### EXERCISE
Leaving the images aside, print every record in the material exactly.

### RECORDS PROVIDED

━━━━

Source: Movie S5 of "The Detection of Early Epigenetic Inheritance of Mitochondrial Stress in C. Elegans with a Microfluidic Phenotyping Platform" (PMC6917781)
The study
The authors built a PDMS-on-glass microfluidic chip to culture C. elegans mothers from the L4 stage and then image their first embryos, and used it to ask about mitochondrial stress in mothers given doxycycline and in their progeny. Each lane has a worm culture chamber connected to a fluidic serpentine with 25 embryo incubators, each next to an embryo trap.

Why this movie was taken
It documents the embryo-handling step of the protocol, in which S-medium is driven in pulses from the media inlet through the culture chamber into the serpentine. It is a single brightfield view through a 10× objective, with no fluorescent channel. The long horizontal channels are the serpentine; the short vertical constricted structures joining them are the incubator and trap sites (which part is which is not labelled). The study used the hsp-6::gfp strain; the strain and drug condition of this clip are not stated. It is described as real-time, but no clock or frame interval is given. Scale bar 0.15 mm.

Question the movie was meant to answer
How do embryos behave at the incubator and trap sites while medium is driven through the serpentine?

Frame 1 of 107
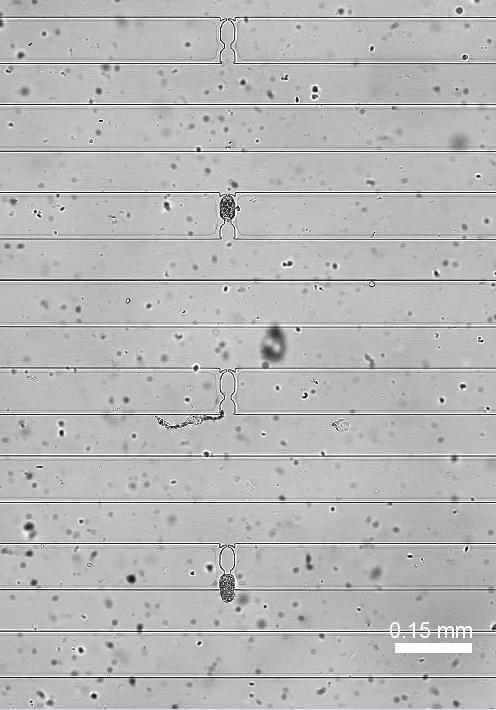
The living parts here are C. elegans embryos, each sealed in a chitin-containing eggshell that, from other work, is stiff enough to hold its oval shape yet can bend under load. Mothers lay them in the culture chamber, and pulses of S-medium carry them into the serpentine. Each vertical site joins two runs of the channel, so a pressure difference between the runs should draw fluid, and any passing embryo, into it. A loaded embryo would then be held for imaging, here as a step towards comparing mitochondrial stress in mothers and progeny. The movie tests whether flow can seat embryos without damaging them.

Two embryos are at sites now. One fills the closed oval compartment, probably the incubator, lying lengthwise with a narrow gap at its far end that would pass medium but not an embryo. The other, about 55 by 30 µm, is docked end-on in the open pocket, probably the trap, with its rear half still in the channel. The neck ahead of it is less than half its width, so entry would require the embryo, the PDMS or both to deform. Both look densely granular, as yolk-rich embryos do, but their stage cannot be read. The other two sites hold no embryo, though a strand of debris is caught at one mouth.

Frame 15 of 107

━━━━

### YOUR SOLUTION
Source: Movie S5 of "The Detection of Early Epigenetic Inheritance of Mitochondrial Stress in C. Elegans with a Microfluidic Phenotyping Platform" (PMC6917781)
The study
The authors built a PDMS-on-glass microfluidic chip to culture C. elegans mothers from the L4 stage and then image their first embryos, and used it to ask about mitochondrial stress in mothers given doxycycline and in their progeny. Each lane has a worm culture chamber connected to a fluidic serpentine with 25 embryo incubators, each next to an embryo trap.

Why this movie was taken
It documents the embryo-handling step of the protocol, in which S-medium is driven in pulses from the media inlet through the culture chamber into the serpentine. It is a single brightfield view through a 10× objective, with no fluorescent channel. The long horizontal channels are the serpentine; the short vertical constricted structures joining them are the incubator and trap sites (which part is which is not labelled). The study used the hsp-6::gfp strain; the strain and drug condition of this clip are not stated. It is described as real-time, but no clock or frame interval is given. Scale bar 0.15 mm.

Question the movie was meant to answer
How do embryos behave at the incubator and trap sites while medium is driven through the serpentine?

Frame 1 of 107
The living parts here are C. elegans embryos, each sealed in a chitin-containing eggshell that, from other work, is stiff enough to hold its oval shape yet can bend under load. Mothers lay them in the culture chamber, and pulses of S-medium carry them into the serpentine. Each vertical site joins two runs of the channel, so a pressure difference between the runs should draw fluid, and any passing embryo, into it. A loaded embryo would then be held for imaging, here as a step towards comparing mitochondrial stress in mothers and progeny. The movie tests whether flow can seat embryos without damaging them.

Two embryos are at sites now. One fills the closed oval compartment, probably the incubator, lying lengthwise with a narrow gap at its far end that would pass medium but not an embryo. The other, about 55 by 30 µm, is docked end-on in the open pocket, probably the trap, with its rear half still in the channel. The neck ahead of it is less than half its width, so entry would require the embryo, the PDMS or both to deform. Both look densely granular, as yolk-rich embryos do, but their stage cannot be read. The other two sites hold no embryo, though a strand of debris is caught at one mouth.

Frame 15 of 107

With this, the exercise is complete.